Среди прочего они повторяли: «Мы собираемся отправиться в далекое путешествие и попытаемся пройти через игольное ушко», «Мы собираемся плыть как крошечная частица в этой безбрежности вокруг нас», «Мы собираемся превратиться в летающего змея и слиться с космосом», «Мы собираемся путешествовать вместе с эманациями космического паука».
Каждое из этих объяснений в свое время сопровождалось уроками и упражнениями. Однажды я с жалобой спросил дона Мельчора о том, почему их система передачи знания устроена так, что информация все время дается маленькими каплями, и он ответил:
— Бесполезно было бы давать тебе информацию, которая не имела бы никакого значения для тебя. Это было бы все равно, что вообще ничего не давать. Объяснения приходят только следом за возможностями ученика их понять.
Например, когда животных в зоопарке кормят фруктами, эти фрукты замораживают в куски льда. Это не позволяет животным проглотить их за один присест, и им приходится есть их мало-помалу. Точно так же ты должен поступать учитель — маленькими кусочками давать своему ученику знание, чтобы тот мог усвоить его и не заработать себе несварения, — он засмеялся над собственной шуткой.
В качестве особого упражнения, в сновидении нас иногда приводили в одно место, которое они называли «краем света». Сначала я воспринимал его в виде громадной пещеры, однако после нескольких визитов туда я начал его видеть как тоннель желтоватой энергии. Мы как будто плавали в море мерцающего света, дальше которого уже ничего не было — только желтоватое сияние.

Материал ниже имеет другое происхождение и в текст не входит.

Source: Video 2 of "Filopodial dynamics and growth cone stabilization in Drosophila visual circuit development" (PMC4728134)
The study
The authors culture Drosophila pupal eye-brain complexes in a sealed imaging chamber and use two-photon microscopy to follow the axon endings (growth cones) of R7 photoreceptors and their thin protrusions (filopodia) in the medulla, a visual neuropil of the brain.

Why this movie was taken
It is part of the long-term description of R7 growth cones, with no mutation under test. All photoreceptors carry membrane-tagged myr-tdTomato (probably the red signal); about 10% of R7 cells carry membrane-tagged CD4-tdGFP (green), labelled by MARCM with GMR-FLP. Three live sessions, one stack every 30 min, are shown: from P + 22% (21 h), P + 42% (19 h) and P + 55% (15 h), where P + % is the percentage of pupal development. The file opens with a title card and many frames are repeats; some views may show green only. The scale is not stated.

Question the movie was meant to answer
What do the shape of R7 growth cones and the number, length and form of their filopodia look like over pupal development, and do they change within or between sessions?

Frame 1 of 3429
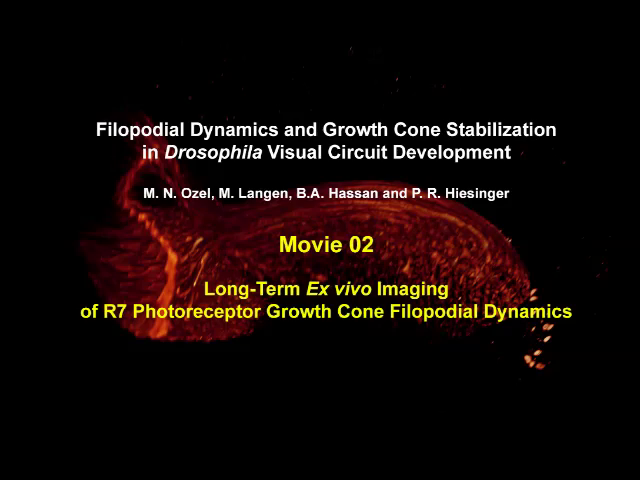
The system is the fly's eye-to-brain wiring. Each ommatidium of the compound eye holds eight photoreceptors: R1-R6 end in the lamina, while R7 and R8 send axons further, into the medulla. There each R7 axon stops in its own column and ends in a growth cone, an expanded tip that extends filopodia, thin protrusions built on actin bundles that lengthen and retract as they sample neighbouring membranes. In other work, R7 terminals reach their target region early in pupal life and later form synapses with medulla neurons; R7 itself detects UV light.

Membrane-tagged tdTomato outlines all photoreceptors, and CD4-tdGFP fills the surface of only about one R7 in ten, so a single cone's filopodia can be separated from those of its neighbours. Sessions starting at P + 22%, 42% and 55% will test whether cone shape and filopodial number, length and form change as the terminals mature. With stacks 30 min apart, filopodia that come and go faster than that will be missed.

No growth cone is being followed yet. Behind the title, a still view shows bundled fibres and a dense, bright band, probably photoreceptor axons and a layer of their endings, but it carries no stage and resolves no filopodia.

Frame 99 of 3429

Этот последний бастион они иронически называли дверьми на небеса. В более формальных разговорах, тем не менее, они говорили об этом перцептуальном барьере как о вратах к свободе или вратах в бесконечность.
— Достичь этого места в сновидении — это большой поступок, — однажды сказал дон Мельчор. — Однако чтобы это стало настоящим подвигом воина, ему следует прийти туда целиком, со всем своим телом.
Только лишь услышав эти слова, я почувствовал внутри спазм. Одна только мысль о том, чтобы попасть туда в физическом теле, приводила меня в содрогание.
В кругу учеников мы много раз обсуждали предстоящее путешествие стариков и осторожно взвешивали наши возможности выжить как группы, когда однажды нас оставят одних, наедине с собственной судьбой.
Мы проводили годы, понимая, что время приближается, однако точного дня никто не знал. Поэтому, когда дон Мельчор однажды сообщил нам, что настает его последний день на этой Земле, мы были полностью перепуганы. Услышав это, я почувствовал, как дрожь пробежала по всему моему телу. Сравнение, которое приходит мне сегодня на ум — это чувства приговоренного преступника, который хоть и знает о том, что его ждет, тем не менее, испытывает неожиданный страх, когда его роковой день вдруг наступает.
В тот последний день он собрал всех нас и сказал:
— Друзья мои, теперь мы научили вас всему, чему должны были. Настало время всем нам сказать свое последнее прощай, так как завтра мы отправляемся в свое последнее путешествие. От каждого из вас будет зависеть то, что вы сделаете с тем знанием, которое вам было передано.
Мы продемонстрировали вам пример сострадания и помощи ближнему, и мы показали вам тот путь, которому следовали многие поколения целителей. Теперь нам осталось продемонстрировать вам последнее — нашу веру. Завтра мы собираемся взлететь на крыльях пернатого змея.
Это обязательный шаг, который мы все должны однажды совершить, тем или иным образом, добровольно или против воли. После целой жизни подготовки маги уходят навстречу смерти, вооруженные безупречным перепросмотром своих жизней, и она позволяет им исчезнуть и пройти к свободе — так, будто они никогда не существовали.
Вам, мои дорогие друзья, предстоит быть свидетелями нашего ухода, так же как и нам когда-то пришлось проводить своих учителей.
Он имел в виду осуществление последнего перехода — того, из которого не возвращаются. Карлос говорил об этом момент как об отправке в окончательное путешествие. Целители называли это полетом змея. Они говорили мне, что для магов это было кульминацией целой жизни борьбы.